A further problem is of monozygous pregnancies arising from single embryo transfer. These are clearly unpreventable, but have a very high risk of pregnancy complications. There has been a suggestion these are more common after blastocyst culture and transfer and it is possible that early transfer, such as at cleavage stage, may work better. However, selection of a superior embryo for implantation is more difficult at this stage. New technologies – such as metabolomics of the culture media, continuous imaging of the embryo development and evaluation of microRNA from the embryo – remain to be shown to be valuable.

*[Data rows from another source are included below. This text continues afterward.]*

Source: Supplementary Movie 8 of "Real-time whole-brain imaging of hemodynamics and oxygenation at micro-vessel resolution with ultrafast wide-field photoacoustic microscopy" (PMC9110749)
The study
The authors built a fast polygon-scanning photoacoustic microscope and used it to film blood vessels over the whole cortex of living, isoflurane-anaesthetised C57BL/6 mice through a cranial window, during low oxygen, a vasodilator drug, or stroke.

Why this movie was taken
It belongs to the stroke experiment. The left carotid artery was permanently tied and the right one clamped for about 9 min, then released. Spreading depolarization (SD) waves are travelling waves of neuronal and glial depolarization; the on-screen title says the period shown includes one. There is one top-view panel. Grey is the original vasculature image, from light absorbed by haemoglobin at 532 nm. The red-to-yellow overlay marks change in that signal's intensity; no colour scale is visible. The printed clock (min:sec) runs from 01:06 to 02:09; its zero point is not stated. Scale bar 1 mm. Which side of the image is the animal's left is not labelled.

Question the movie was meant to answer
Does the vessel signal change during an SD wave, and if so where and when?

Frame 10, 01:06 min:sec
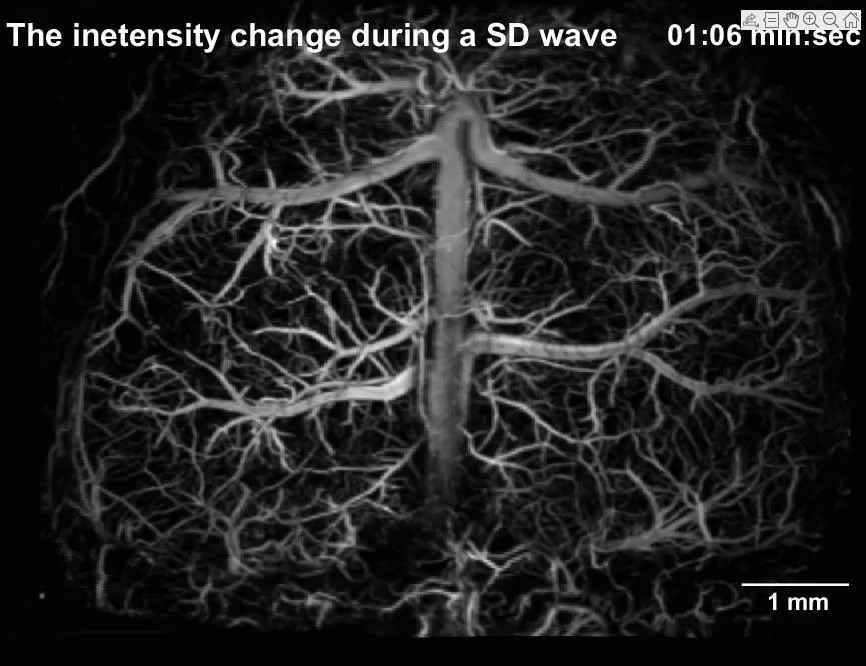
The mouse cortex is supplied by pial arteries that branch over its surface and send arterioles down into the tissue. Blood returns through surface veins to the large dural sinuses, here the broad midline vessel, probably the superior sagittal sinus, and the thick trunks joining it from each side. At 532 nm oxy- and deoxyhaemoglobin absorb similarly, so the signal mainly reports how much haemoglobin each vessel holds, not flow or oxygenation. The authors describe the overlay as marking a fall in that signal as vessels constrict.

Normally, active neurons and astrocytes adjust arteriolar tone to match supply to demand. Carotid occlusion starves the ion pumps of energy. In other work, cells then depolarize, releasing potassium and glutamate that recruit their neighbours, and the wave creeps across cortex at 2–4 mm/min (PMC3610342). Healthy arterioles typically dilate as it passes; in ischaemic tissue the early drop in flow can override that, a response called spreading ischaemia (PMC9259535). The movie asks whether vessel haemoglobin follows such a wave.

At this moment no vessel carries overlay, so no loss of signal is flagged in either hemisphere. Large veins and fine branches on both sides still contain blood, but that does not prove they are normally perfused. The authors' related movies place all five SD waves after the right clamp was released, so the side with the tied carotid should be the more vulnerable.

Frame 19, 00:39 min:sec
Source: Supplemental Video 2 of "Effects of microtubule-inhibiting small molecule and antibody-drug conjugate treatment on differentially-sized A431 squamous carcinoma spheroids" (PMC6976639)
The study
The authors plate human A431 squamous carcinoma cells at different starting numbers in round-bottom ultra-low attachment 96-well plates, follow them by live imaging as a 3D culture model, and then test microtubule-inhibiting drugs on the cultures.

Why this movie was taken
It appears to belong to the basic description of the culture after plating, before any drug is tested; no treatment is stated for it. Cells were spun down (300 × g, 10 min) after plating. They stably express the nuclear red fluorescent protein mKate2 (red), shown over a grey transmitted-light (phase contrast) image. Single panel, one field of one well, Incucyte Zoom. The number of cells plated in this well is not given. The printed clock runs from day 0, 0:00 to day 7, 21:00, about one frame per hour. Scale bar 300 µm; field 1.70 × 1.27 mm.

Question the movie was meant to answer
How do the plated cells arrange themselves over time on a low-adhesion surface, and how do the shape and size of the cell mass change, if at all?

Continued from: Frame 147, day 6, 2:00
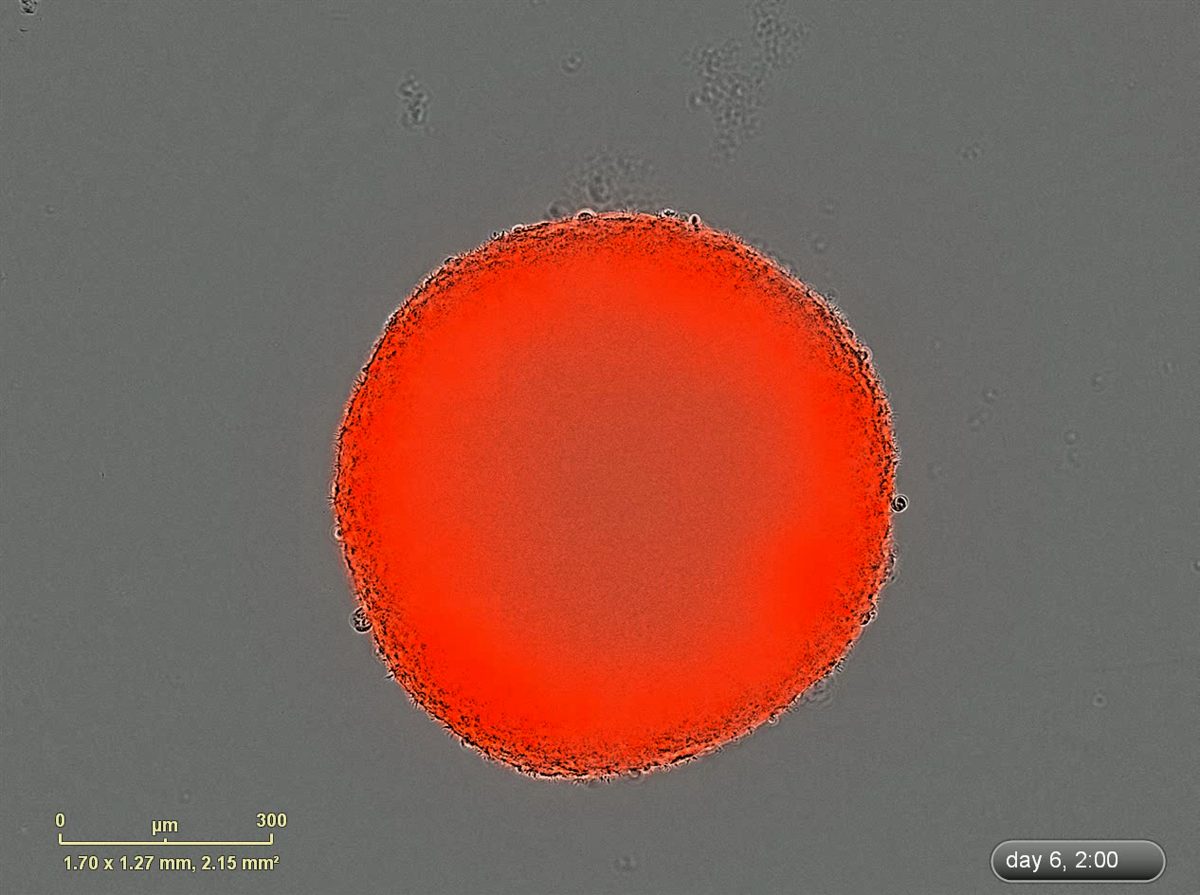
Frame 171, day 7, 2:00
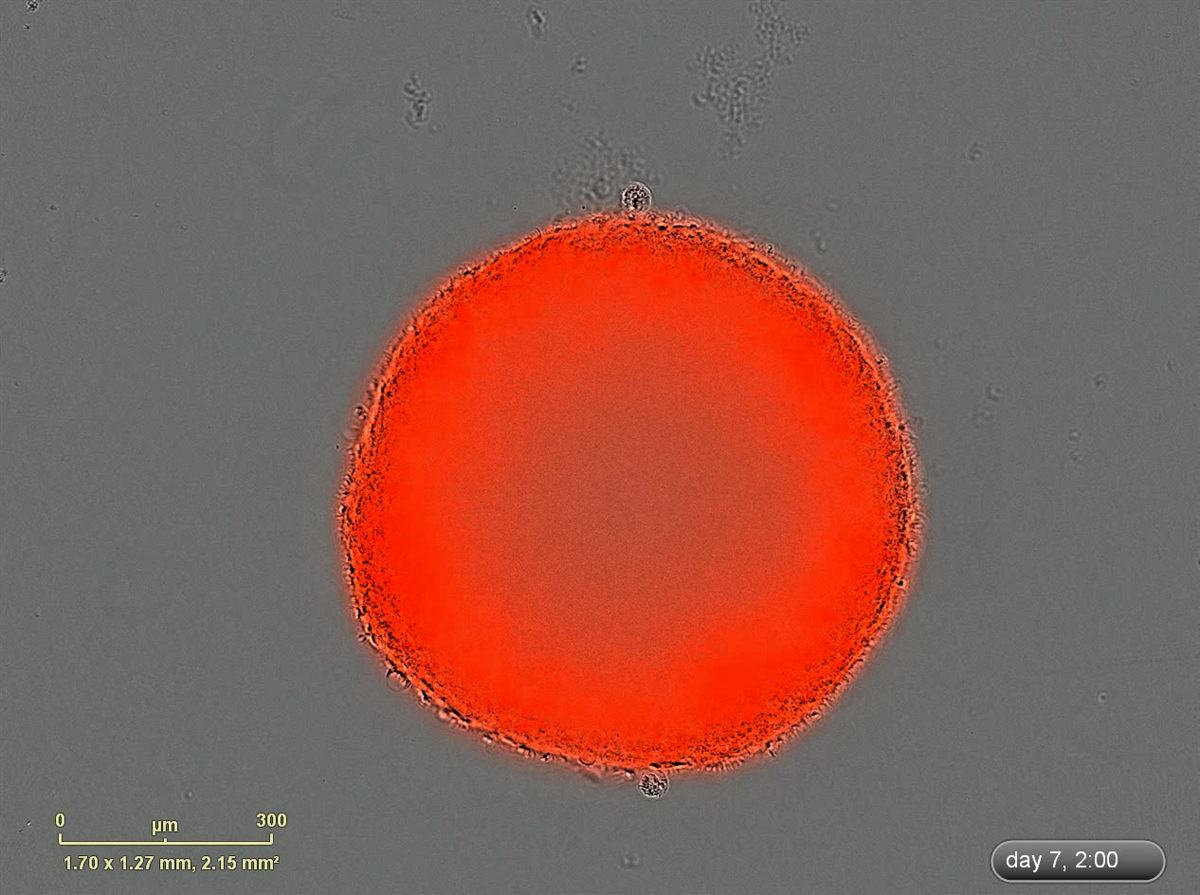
The A431 spheroid turns slowly on the well floor while keeping its layering. From about day 6, 13:00 to day 7, 2:00 the brighter sector of the mKate2 shell and a slightly flattened stretch of rim shift together by roughly 30°, a few degrees each hour, while debris on the floor stays put. Joint movement favours a cohesive body rotating about its vertical axis over cells rearranging within it. Weak attachment to the surface would permit this. A drift spread over half a day fits gentle flow in the medium, or pulling by surface cells, better than a single knock to the plate, but neither driver is visible.

Its diameter goes from about 0.795 to 0.805 mm, so growth continues but is marginal over this day. The reporter-poor core keeps its width of roughly 0.45 mm and grows paler still, consistent with continued starvation or death inside.

Two granular bodies about 40 µm across sit on opposite sides at the end without clear mKate2 signal. One resembles the clump already clinging to the rim; the other appears only at day 7, 1:00. They are probably dying cells or small clusters, suggesting some surface loss, though detachment is not seen.

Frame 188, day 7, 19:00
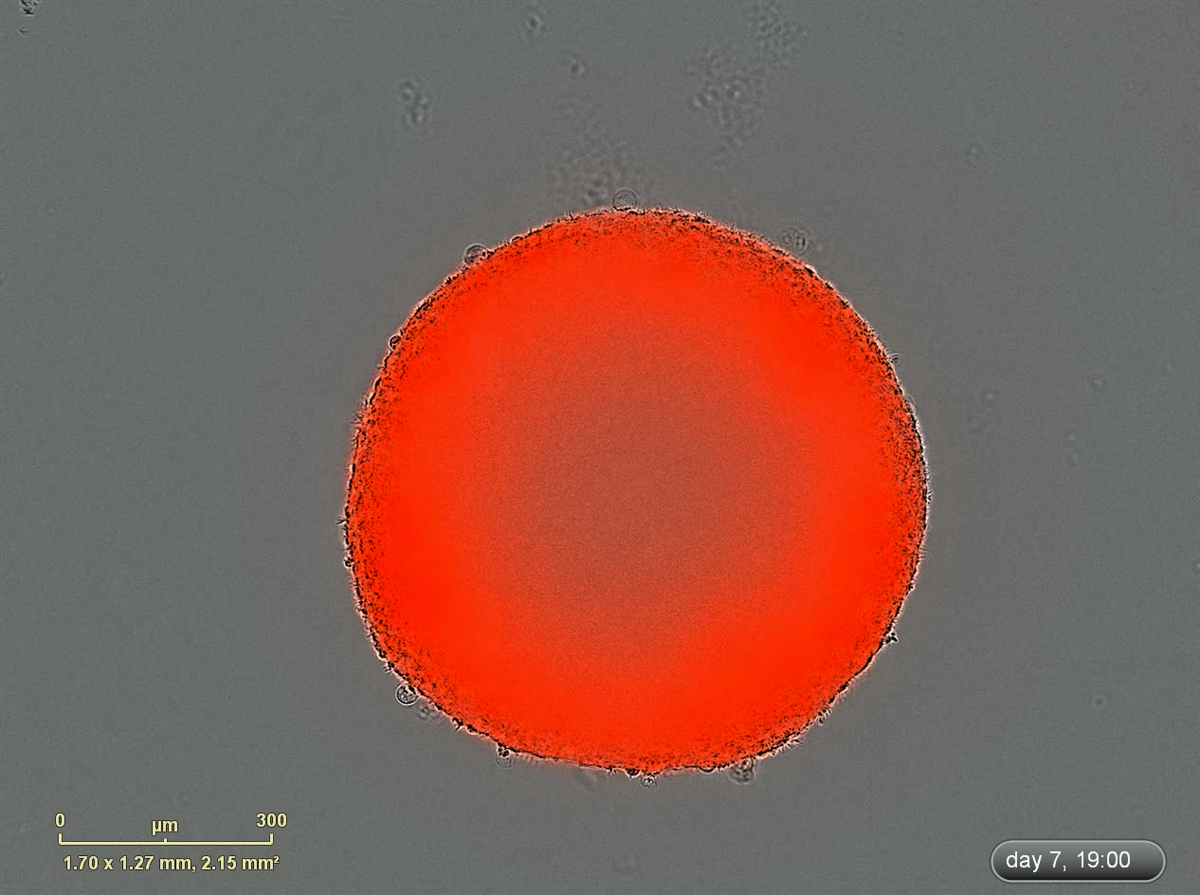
The A431 spheroid keeps its layering and its slow growth while loosely held material on its surface turns over. Its mean diameter goes from about 0.805 to 0.81 mm, so division in the outer shell probably stays just ahead of cell loss, though height is unseen. The reporter-poor core keeps its width of roughly 0.45 mm and its graded edge; its mKate2 signal shows no recovery and sinks slightly further.

One of the two large granular bodies is gone by 3:00, having been present for only two hourly images, and is still absent with the rim sharp at 4:00, so focus does not explain its loss. It probably detached or broke up, unseen between images. Other round bodies, one smooth and pale and one granular, appear near that side from midday onward. The second granular body creeps about 100 µm along the rim over the interval with little matching shift in the shell pattern. That suggests weakly attached, probably dying material sliding over cohesive tissue, though a slight turn may contribute.

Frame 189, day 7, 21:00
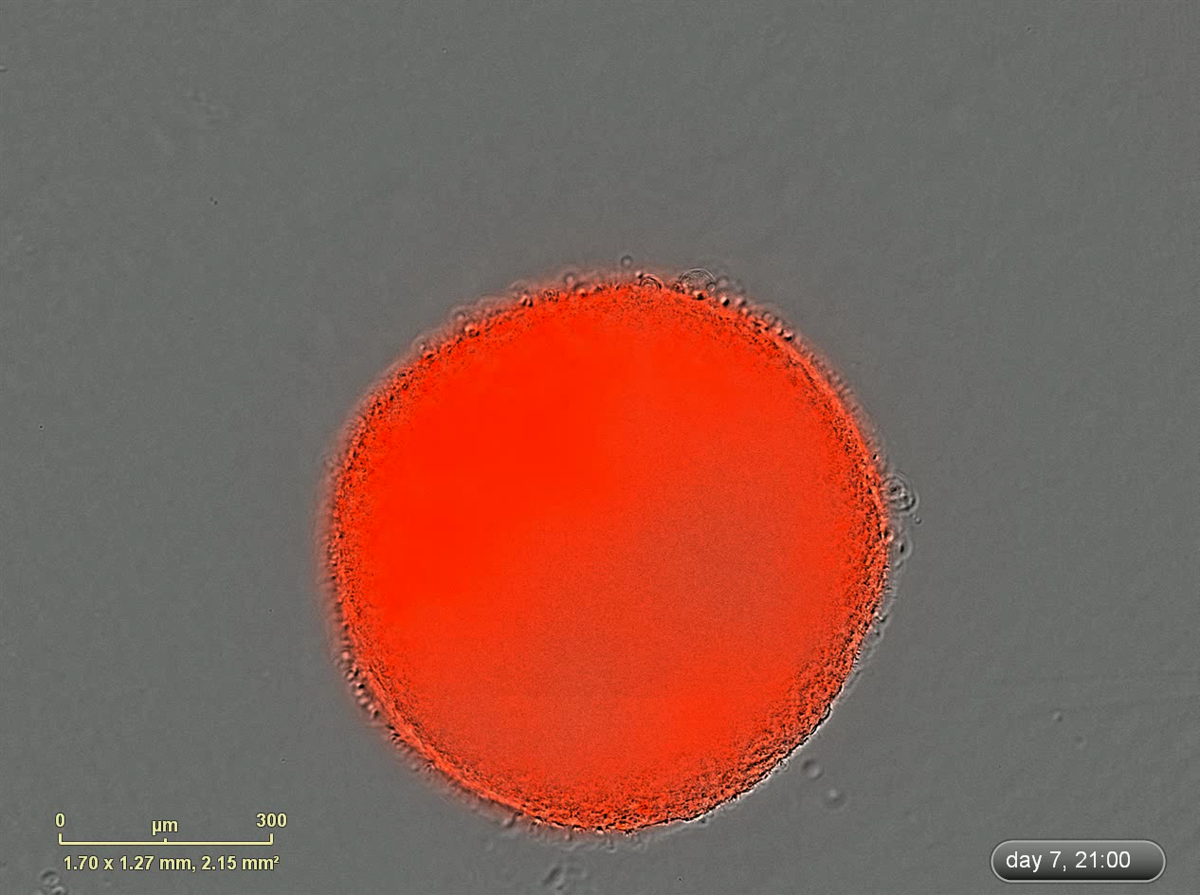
The A431 spheroid has probably tipped or rolled within these two hours. The neat pale core has given way to an off-centre, fainter patch beside a broad, bright mKate2 sector, and the rim is blurred on the bright side and sharp opposite, which fits a tilt. It also sits about 90 µm from its previous place in the field, and the debris beside it is gone. Much of that offset may be the plate being moved and put back: in the companion movie on the same clock, floor marks and a far smaller spheroid shift in a similar direction across the same gap. Handling is thus a likelier cause of the tipping than cell migration.

Starved or dead cells could hardly restore this much reporter so quickly; more likely, labelled shell now overlies the core. Tipping a symmetric body would change little, so my picture of an evenly enclosed core was too simple: the shell is probably uneven or the spheroid flattened.

It remains cohesive and near-circular at about 0.78-0.80 mm, and the slight difference need not mean shrinkage. Round bodies still cling to the rim, so surface loss remains plausible.

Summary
A431 cells with little to grip but each other build a spheroid in two phases: rapid gathering and compaction, then slow growth. At day 0, 0:00 they form a loose deposit wider than the field. By 4:00 neighbours have drawn into strings, closed most gaps and formed a disc about 1 mm across. It tightens to 0.77 mm by 10:00 and about 0.70 mm by roughly 18 h, too fast for growth or death to be the main cause. E-cadherin adhesion and actomyosin tension probably drive this, helped by the curved floor; in mammary cell lines, blocking E-cadherin prevented spheroid formation [PMC6361217].

The spheroid then holds its size until day 1, 10:00 and widens to 0.73 mm by day 2, 10:00 and 0.76 mm a day later. From day 4 it slows to about 0.01 mm a day but does not stop, reaching 0.81 mm at day 7, 19:00. Division probably slightly exceeds loss. From about day 3, 0:00 its centre gives less mKate2 signal than its shell, probably because inner cells are starved or dying. It turns slowly as one body on days 3 and 6, swings back a little on day 5 and probably tips at the end, while staying cohesive.

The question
The cells gather into a single main aggregate, which compacts and becomes nearly circular within a day, then enlarges slowly without losing cohesion. The movie answers this clearly for arrangement, outline and width. Day 0, 0:00, 4:00 and 10:00 show assembly and compaction; day 1, 10:00 shows the plateau; day 2, 10:00, day 5, 9:00 and day 7, 19:00 show slow widening. The wide glow at day 6, 1:00 is defocus, not growth.

It answers only partly for true size and shape, because height is unseen and the deposit initially exceeds the field. Growing in proportion from 0.70 to 0.81 mm would mean roughly 55-60% more volume. A companion movie on the same clock starts with far fewer cells and widens from about 0.17 to 0.49 mm between day 1, 10:00 and day 7, 19:00, roughly 25-fold in volume if round. Slow growth here therefore probably reflects the large size of this spheroid, not cells unable to divide, though two wells cannot give a rule for plated number.

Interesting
1. Inner cells lose mKate2 signal relative to the shell, forming a pale core about 0.4-0.5 mm wide whose width stays nearly stable from day 4 to day 7, 19:00 while it keeps fading. The small companion spheroid shows a paler centre only on day 7, above about 0.44 mm across, so size matters more than time in culture. Poor supply is likely, fairly confidently; death versus slowed reporter production or maturation is unresolved. Sections stained for pimonidazole (hypoxia), cleaved caspase-3 and Ki-67 would separate these, as would altered oxygen.

2. Gaps open in the marginal sheet before the mass closes (day 0, 0:00-4:00). Cells may contract locally into clusters that then merge. I am moderately sure of tension, less of its molecules. Minute-scale imaging with E-cadherin-blocking antibody or a myosin II inhibitor would test it; omitting the spin would test settling.

3. At day 7, 21:00 the core appears as an off-centre patch beside a brighter sector. The spheroid has probably tipped when the plate was handled, revealing a flattened body or uneven shell, perhaps from unequal supply above and below. My confidence is low to moderate. Light-sheet imaging of a cleared spheroid, with top and bottom marked, would test this.

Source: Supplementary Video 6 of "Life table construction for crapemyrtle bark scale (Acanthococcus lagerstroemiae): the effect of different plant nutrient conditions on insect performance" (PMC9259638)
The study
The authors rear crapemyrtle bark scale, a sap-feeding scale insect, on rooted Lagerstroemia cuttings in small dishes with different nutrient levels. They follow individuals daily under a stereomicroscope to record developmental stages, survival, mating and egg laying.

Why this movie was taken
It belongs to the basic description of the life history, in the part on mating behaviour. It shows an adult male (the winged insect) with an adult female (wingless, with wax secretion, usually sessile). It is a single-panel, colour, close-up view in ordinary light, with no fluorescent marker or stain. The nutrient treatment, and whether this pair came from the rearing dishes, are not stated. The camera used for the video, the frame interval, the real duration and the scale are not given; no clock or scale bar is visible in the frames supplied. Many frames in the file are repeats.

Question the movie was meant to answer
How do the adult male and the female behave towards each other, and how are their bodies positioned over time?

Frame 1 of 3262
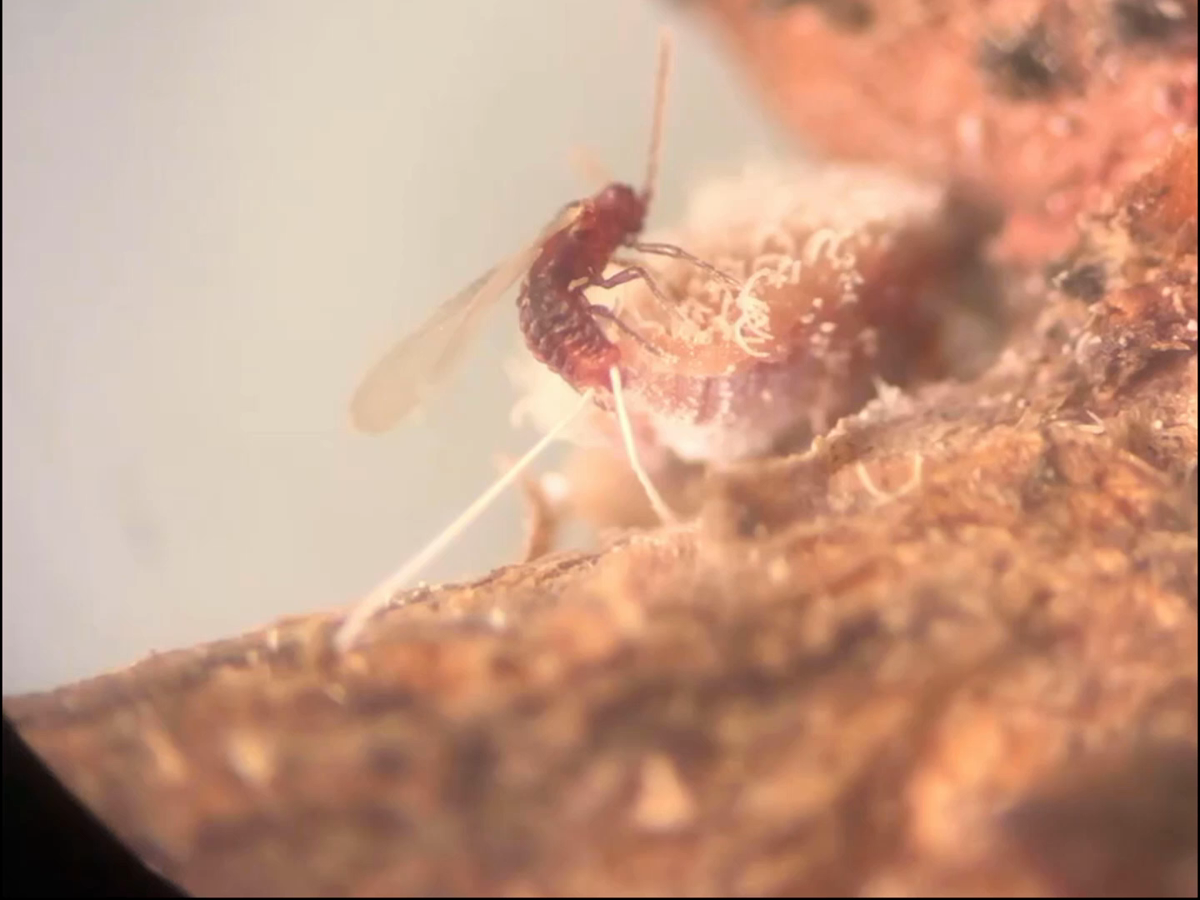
A winged male crapemyrtle bark scale is mounted on one end of a wingless female, in a posture that suggests copulation is under way or being attempted. His legs reach onto her waxy back while his abdomen curls down and forward, bringing its tip against the margin of her body. That end is probably her rear, where the genital opening lies, but the genital contact itself is hidden, so insemination cannot be confirmed.

The female may be contributing too. That end of her body is held clear of the bark, so its pleated lower side shows beneath the wax-bearing back. In a mealybug, a related scale insect, a consenting female raises her abdomen to accept mating (PMC6780847); this looks similar, although a female settled on uneven bark could sit this way without responding to him.

The sexes divide the work of reproduction. In this species the adult male has no mouthparts, while the female keeps a nymph-like body (PMC5198226), feeds on sap through her stylets and invests it in eggs. Related species attract males with a pheromone, which may apply here. Her cuticular glands have extruded the curled wax filaments on her back, but she is not yet sealed in the felted sac that encloses an egg-laying female.

His wings trail behind him, and his two long wax tail filaments splay down to the bark. The movie tests whether he holds this position, and whether she stays still or moves with him.

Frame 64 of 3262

Other problems remain in reproductive medicine relating to multiple pregnancy. Ovulation induction with clomiphene, letrozole and follicle stimulating hormone (FSH) is still widely practised and unless monitored carefully, can lead to multiple ovulations and increased multiple pregnancy rates. The practice of intrauterine insemination (IUI) using FSH is still used in Australia and there have been several well-publicised cases of women producing more than one fetus on IUI, including one woman who had ten children in two IUI and one IVF pregnancies. In the strong belief that multiple pregnancies are not ideal, many practitioners have virtually abandoned ovulation induction to use IVF, which they believe is better for their patient in terms of speed and reducing the multiple pregnancy rate and, at the same time, is more financially advantageous for clinics. This has led to underskilling of our new trainees in reproductive medicine in ovulation induction, leading to earlier use of IVF than is required if an experienced practitioner had used monitored oral drugs or gonadotrophins instead. Most experienced practitioners of FSH ovulation induction report multiple pregnancies to be around the rates of single embryo IVF.³

Responses to the ‘Octomom’ news ran the gamut: from academic papers and political discussion to salacious stories, and pictures, in the gutter press.

Australia and New Zealand have led the way in the world in responsible practises in IVF, particularly relating to the use of single embryos. Any unravelling of the financial incentives for patients to practice this will lead to a rise in multiple pregnancy rate and corresponding implications for health costs and safety.